The journey back to the city went up without a hitch, other than the minibus stopping every now and then and the driver having short, disjointed conversations with some of the other passengers, and dropping them at various points around the city.

However, when it came to dropping me and Washington off, things became a little more difficult. We finally reached the city of Bangkok, but I had yet to see any familiar landmarks in order to gain my bearings. “Where are we?” I called out to the driver. I got no reply, and it was only then that I realised that while the travel agent assured us we would be dropped in the middle of the city, this driver spoke hardly any English, so could not tell us where we were or where we were going. So you can imagine my frustration when, after driving through the streets of Bangkok for nearly two hours, we didn’t seem to be anywhere near the familiar the city centre. It didn’t help that it was now well into the afternoon, and we were caught in the gridlock of peak hour traffic. I even got my map out and motioned the driver to show me where we were, but he gave it a blank, vacant stare that filled me with horror – the idea that our driver didn’t even know where we were was too much to bear. I’d now been more or less awake for 27 hours, and 15 of them had been in transit. I wanted to scream, and yell and swear at the driver, at the incompetence of both him and the agent and the whole mess of an ordeal that had been my journey back to Bangkok. I was exhausted and furious, but I knew that getting mad would achieve absolutely nothing, so I resigned to my fate and crawled to the back of the minibus to lie down along the back seats, since by now Washington and I were the only passengers left.
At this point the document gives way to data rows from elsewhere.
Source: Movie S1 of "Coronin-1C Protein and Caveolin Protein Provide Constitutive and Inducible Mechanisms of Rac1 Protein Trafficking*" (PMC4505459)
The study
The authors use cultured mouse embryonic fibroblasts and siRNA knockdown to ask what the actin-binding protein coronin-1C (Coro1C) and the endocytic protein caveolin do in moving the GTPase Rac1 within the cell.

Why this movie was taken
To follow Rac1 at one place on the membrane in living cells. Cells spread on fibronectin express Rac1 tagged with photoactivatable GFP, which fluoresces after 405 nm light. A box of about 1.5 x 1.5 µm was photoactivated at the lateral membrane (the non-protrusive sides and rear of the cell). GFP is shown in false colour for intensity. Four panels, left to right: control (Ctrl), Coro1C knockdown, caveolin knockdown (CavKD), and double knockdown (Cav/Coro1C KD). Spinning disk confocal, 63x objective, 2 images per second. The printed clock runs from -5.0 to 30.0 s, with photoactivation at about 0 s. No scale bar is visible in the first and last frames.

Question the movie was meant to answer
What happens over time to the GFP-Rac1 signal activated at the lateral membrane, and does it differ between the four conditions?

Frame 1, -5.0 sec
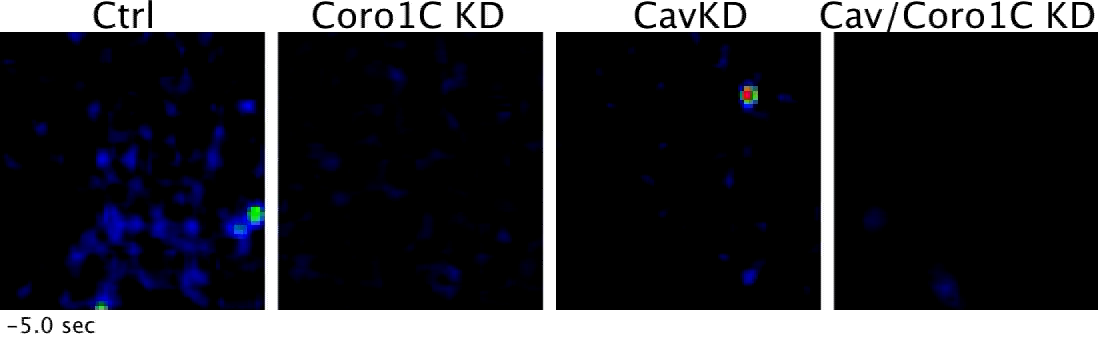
Rac1 is the small GTPase that drives Arp2/3-dependent actin protrusion, and a fibroblast moving over fibronectin must keep it active at the front and restrained along its sides and rear. A prenylated, basic tail holds Rac1 on the inner face of the plasma membrane, GEFs and GAPs switch it on and off, and RhoGDI can carry it through the cytosol. From any one patch, Rac1 can therefore diffuse sideways in the membrane, dissociate into the cytosol, or leave on endocytic vesicles. Earlier work implicates Coro1C in releasing Rac1 from the lateral membrane, and caveolin in its internalisation. Removing each protein, then both, asks whether these are separate exit routes that can compensate for each other.

The cells are now at baseline: Rac1 is presumably present at the membrane, but its photoactivatable GFP has not been switched on, so the pool is essentially invisible. Control shows scattered weak signal with a few brighter specks, the caveolin knockdown has one intense punctum, and the other two are nearly dark. These are probably autofluorescence, noise or a little already-activated probe, so they say nothing about Rac1 abundance in each condition. The 405 nm pulse will mark one local cohort, whose loss or retention can then be followed.

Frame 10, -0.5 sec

Eventually I saw a landmark that I recognised, Victory Monument, which was actually the drop off point we had agreed upon with the travel agent in the beginning. So I guess the driver had known where he was going all along. All the same, I scrambled out of that minibus and onto the streets of Bangkok as fast as my tired little legs could carry me. I never thought I would have been so happy to be back on the streets of Bangkok, but after being at the mercy of the minibus driver for so many hours it was a glorious feeling to know exactly where I was, and have control over my own direction and movements.

***

I made it back home to Bangkok in the end, but it definitely hadn’t needed to be such an ordeal. I’m not saying that all bus trips will be like that, but when you’re booking for a route as disjointed and unpredictable as Siem Reap to Bangkok, or probably anything that involves that border crossing, there’s a lot of wiggle room for transit companies to shove you in wherever you fit and make a great profit on the sleeper ticket that you thought you were purchasing. Thankfully most of my travels for the next few months will be exclusively on trains, because the couple of weeks I spent travelling back to Bangkok from Siagon had seen me on enough buses to last me for quite some time.